Tax Deductions for Hospitality Workers

The hospitality industry has been one of the hardest hit sectors during the covid-19 pandemic. To make your financial situation less difficult it is important for hospitality workers to be aware of the many tax deductions that they are entitled to thus allowing them to put a huge amount of hard-earned cash back into their wallets.
Here are a few times to help hospitality workers such as; event managers, waitstaff, mixologists and baristas gain full access to all the deductions that they are entitled to.

Claim Tax Deductions on Various expenses from various areas of your job

There are a number of tax deductions made available for clothing that is required to be worn by hospitality employees during work.
It is possible to claim tax deductions on the laundering and repair of uniforms with logo or if an item forms part of a compulsory uniform, protective clothing such as; aprons and protective boots or work specific clothing such as; chef’s hats and chef’s pants.
It is important to know that you are unable to claim conventional clothing such as a plain white shirt or black shoes as the wearing of these items is not limited to your workplace.
Tax deductions are also available for various tools and equipment. This includes; the costs to purchase equipment used in your job up to $300. Equipment may include; chef’s knives, cooking utensils, tablet, computers, cocktail mixers, tools or anything similar.
Tax deductions are available for the depreciation of equipment costing over $300, the repair and maintenance costs of work-related equipment and leasing costs of equipment used in your job or for interest on loans taken out to purchase work related equipment.

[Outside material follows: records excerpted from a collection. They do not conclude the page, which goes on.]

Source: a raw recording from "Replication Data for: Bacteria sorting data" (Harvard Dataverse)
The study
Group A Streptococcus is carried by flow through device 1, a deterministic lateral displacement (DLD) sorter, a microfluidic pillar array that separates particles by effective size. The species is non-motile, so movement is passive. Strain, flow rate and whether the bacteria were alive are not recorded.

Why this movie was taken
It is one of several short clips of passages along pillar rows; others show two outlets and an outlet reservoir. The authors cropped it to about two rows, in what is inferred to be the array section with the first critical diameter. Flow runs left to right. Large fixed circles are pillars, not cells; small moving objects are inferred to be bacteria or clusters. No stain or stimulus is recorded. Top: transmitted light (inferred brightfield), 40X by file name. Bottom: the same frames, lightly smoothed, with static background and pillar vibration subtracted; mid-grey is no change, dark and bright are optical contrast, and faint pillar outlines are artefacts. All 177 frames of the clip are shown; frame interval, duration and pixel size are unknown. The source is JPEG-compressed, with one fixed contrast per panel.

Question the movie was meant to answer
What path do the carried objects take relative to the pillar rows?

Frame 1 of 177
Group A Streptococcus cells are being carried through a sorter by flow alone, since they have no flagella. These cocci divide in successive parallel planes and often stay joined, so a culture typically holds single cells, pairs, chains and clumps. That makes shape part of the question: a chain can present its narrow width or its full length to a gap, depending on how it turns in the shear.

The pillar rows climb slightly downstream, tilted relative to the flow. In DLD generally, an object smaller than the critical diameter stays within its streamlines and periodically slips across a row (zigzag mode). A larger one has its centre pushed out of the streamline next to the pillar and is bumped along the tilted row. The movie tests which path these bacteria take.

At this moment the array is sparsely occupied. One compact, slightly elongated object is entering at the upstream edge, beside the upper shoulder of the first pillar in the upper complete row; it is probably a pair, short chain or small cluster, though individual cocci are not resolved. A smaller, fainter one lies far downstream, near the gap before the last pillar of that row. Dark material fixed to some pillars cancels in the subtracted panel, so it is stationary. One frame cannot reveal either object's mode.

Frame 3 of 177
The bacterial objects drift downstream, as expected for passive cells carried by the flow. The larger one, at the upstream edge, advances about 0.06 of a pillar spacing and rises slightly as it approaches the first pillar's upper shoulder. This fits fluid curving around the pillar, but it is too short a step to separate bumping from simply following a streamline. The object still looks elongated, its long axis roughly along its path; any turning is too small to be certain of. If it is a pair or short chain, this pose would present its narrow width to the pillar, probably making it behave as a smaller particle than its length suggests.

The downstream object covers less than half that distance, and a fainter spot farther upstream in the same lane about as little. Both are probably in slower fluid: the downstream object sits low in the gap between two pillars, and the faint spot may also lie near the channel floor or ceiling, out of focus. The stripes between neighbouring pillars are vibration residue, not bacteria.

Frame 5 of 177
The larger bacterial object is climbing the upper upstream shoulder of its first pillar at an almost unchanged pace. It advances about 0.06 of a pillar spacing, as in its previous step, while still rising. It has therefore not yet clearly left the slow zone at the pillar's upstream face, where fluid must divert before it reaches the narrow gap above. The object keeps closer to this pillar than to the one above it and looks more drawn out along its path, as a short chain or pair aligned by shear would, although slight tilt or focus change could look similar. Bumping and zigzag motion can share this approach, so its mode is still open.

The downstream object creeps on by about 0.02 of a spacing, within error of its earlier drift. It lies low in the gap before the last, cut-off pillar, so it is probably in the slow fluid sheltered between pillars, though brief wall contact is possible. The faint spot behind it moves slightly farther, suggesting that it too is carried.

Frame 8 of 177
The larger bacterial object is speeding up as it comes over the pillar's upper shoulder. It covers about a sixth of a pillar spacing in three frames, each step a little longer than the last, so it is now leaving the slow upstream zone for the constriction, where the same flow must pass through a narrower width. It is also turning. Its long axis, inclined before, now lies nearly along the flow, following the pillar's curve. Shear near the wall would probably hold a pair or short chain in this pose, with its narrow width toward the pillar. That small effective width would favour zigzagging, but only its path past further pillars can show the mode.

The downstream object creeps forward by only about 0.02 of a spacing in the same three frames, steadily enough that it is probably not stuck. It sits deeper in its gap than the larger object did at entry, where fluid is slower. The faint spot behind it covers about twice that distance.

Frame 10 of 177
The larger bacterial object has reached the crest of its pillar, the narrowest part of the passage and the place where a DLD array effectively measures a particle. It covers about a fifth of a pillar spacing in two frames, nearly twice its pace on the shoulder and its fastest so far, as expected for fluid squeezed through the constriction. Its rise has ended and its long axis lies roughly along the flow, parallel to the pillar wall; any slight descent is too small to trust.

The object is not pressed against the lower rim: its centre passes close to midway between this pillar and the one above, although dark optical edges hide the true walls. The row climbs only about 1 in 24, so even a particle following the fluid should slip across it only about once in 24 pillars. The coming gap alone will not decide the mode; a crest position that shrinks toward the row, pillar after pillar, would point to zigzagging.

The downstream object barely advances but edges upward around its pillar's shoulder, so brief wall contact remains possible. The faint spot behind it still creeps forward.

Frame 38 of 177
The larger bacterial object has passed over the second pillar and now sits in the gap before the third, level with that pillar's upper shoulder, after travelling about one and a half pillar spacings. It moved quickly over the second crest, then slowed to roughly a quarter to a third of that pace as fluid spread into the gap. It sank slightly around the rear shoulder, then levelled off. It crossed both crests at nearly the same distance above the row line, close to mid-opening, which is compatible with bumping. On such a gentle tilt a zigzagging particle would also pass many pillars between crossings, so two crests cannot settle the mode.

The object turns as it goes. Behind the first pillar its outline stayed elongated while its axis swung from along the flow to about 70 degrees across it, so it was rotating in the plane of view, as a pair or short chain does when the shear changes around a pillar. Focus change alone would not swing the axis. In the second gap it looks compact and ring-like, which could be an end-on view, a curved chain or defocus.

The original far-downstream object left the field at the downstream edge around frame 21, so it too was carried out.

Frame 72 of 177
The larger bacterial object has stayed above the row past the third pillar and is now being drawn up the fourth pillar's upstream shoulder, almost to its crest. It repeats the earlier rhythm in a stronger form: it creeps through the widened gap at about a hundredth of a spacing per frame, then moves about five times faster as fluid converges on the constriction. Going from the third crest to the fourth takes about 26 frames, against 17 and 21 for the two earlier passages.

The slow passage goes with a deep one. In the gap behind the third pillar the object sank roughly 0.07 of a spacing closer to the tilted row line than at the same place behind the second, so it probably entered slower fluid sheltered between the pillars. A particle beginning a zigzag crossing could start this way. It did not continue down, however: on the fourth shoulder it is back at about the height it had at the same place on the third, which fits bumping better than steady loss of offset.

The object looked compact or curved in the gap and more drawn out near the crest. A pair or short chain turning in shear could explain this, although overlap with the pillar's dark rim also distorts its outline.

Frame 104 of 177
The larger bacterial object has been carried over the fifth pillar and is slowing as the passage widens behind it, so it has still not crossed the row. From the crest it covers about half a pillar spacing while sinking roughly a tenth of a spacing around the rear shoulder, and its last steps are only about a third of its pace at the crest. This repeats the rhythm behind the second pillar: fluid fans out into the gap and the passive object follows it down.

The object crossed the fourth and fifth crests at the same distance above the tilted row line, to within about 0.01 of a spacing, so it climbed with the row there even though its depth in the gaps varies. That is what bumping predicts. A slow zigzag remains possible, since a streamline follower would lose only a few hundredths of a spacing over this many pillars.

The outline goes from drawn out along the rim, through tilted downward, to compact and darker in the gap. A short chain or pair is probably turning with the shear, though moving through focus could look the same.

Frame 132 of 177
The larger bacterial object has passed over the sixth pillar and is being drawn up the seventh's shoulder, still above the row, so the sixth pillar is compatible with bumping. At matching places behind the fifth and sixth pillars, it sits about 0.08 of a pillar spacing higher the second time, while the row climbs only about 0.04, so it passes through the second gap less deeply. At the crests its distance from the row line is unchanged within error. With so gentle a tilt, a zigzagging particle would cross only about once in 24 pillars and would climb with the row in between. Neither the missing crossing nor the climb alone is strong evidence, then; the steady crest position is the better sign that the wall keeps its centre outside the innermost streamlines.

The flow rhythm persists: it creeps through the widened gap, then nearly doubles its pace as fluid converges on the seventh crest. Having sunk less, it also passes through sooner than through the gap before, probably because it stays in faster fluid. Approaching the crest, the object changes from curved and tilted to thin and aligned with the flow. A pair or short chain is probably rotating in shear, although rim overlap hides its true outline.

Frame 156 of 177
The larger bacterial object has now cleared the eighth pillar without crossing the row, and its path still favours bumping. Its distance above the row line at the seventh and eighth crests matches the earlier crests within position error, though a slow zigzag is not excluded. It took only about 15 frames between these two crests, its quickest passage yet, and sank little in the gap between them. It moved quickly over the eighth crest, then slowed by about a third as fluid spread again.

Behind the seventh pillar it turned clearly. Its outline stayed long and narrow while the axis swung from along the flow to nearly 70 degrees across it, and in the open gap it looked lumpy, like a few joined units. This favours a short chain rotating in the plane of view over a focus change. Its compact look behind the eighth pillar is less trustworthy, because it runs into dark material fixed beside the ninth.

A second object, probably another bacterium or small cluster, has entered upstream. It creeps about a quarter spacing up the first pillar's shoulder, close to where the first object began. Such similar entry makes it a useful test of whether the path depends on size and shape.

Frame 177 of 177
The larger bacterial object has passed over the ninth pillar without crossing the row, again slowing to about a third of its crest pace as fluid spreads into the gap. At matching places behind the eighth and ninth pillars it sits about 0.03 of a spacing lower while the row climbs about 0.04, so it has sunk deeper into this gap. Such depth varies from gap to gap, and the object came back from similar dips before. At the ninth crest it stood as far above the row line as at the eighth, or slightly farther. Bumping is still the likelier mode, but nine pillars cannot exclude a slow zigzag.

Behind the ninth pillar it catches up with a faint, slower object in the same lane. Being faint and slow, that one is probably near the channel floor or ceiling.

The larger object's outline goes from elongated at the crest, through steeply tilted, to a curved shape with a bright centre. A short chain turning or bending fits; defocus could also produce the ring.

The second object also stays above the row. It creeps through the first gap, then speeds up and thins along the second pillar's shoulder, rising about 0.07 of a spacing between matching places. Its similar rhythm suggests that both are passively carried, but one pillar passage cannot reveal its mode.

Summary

Claim Work-Related Car Expenses

Australian workers who are required to use their personal car for employment related reasons besides driving to and from work, are generally able to claim fuel and maintenance costs as a tax deduction.
The method for calculating the deduction can be done in two different ways. The first method is to use a 12-week logbook. This logbook generates numbers that can be re-used for five years. The second method is for the worker to use the cents per kilometre method.
The Australian Tax Office (ATO) defines work-related kilometres as “kilometres travelled in your car while you are earning your income”. To be eligible for this deduction you must be the owner of the car and your travel must be part of your working day.
Examples of travel that is part of your working day includes; driving between different offices, driving from one job site to the next or trips to the post office or to the bank (this excludes stop-offs on the way home from work).
You are unable to claim trips between work and home unless you are carrying heavy equipment for work, or transporting heavy tools which are required for you to do your job.

Travel expenses

Hospitality workers might be entitled to tax deductions if they travel to conferences or trade fairs, or if they are required to travel for training as part of their job.
Some of the common tax deductions include payments spent on; taxis, trains and bus fares, flights, tolls, car hire, overnight accommodation and meals they are purchased when you are staying overnight.
Your employer may give you an allowance to cover the costs of your work-related travel that you do within Australia. This will be included as income on your Payment Summary at the end of each financial year and you should include this in your tax return. If this is the case, you don’t need to substantiate your expenses as long as the amount you claim is deemed a reasonable amount by the Australian Tax Office (ATO).

Home office running expenses

If you need to work from home for part of the time you may be able to claim: The cost of using a designated home office space for example; power costs for heating, lighting and cooling.
Home office equipment, such as computers, scanners or printers which cost $300 or less.
You might be able to claim a decline in value of plant and equipment such as; computers, printers, scanners costing more than $300)
The decline in value of furniture and furnishings such as; chairs, curtains or blinds, floor coverings, light fittings. The cost of repairs to furniture and furnishing used for your work and various cleaning costs.
You claim home office running expenses in one of two ways:
1. “The amount of actual expense incurred through an established pattern of use.” – In other words, keep a diary and records of all expenses and the time and days you're used the office space.
2. Or at a flat rate of 45 cents per hour

Self-education expenses

These expenses can include; tuition or tuition fees and equipment purchased for the study (test books or software, travel costs, associated phone and internet fees or accommodation and meals if you are away from home overnight.
You are unable to claim self-education expenses if your goal is to get a different job or money from a new income-earning activity.

Miscellaneous hospitality tax deductions

There are a number of other tax deduction fees that people often miss out on such as; tax agent fees for preparing your prior year’s tax return, work related phone calls and the work percentage of phone expenses, cost to renew a gaming license and some other work-related licenses and certificates. Also journals and publications relating to your position, the renewal of union and professional association fees, work bags, income protection insurance, charity donations when donating to registered charities and sunglasses and sunscreen if you are required to work in open air functions.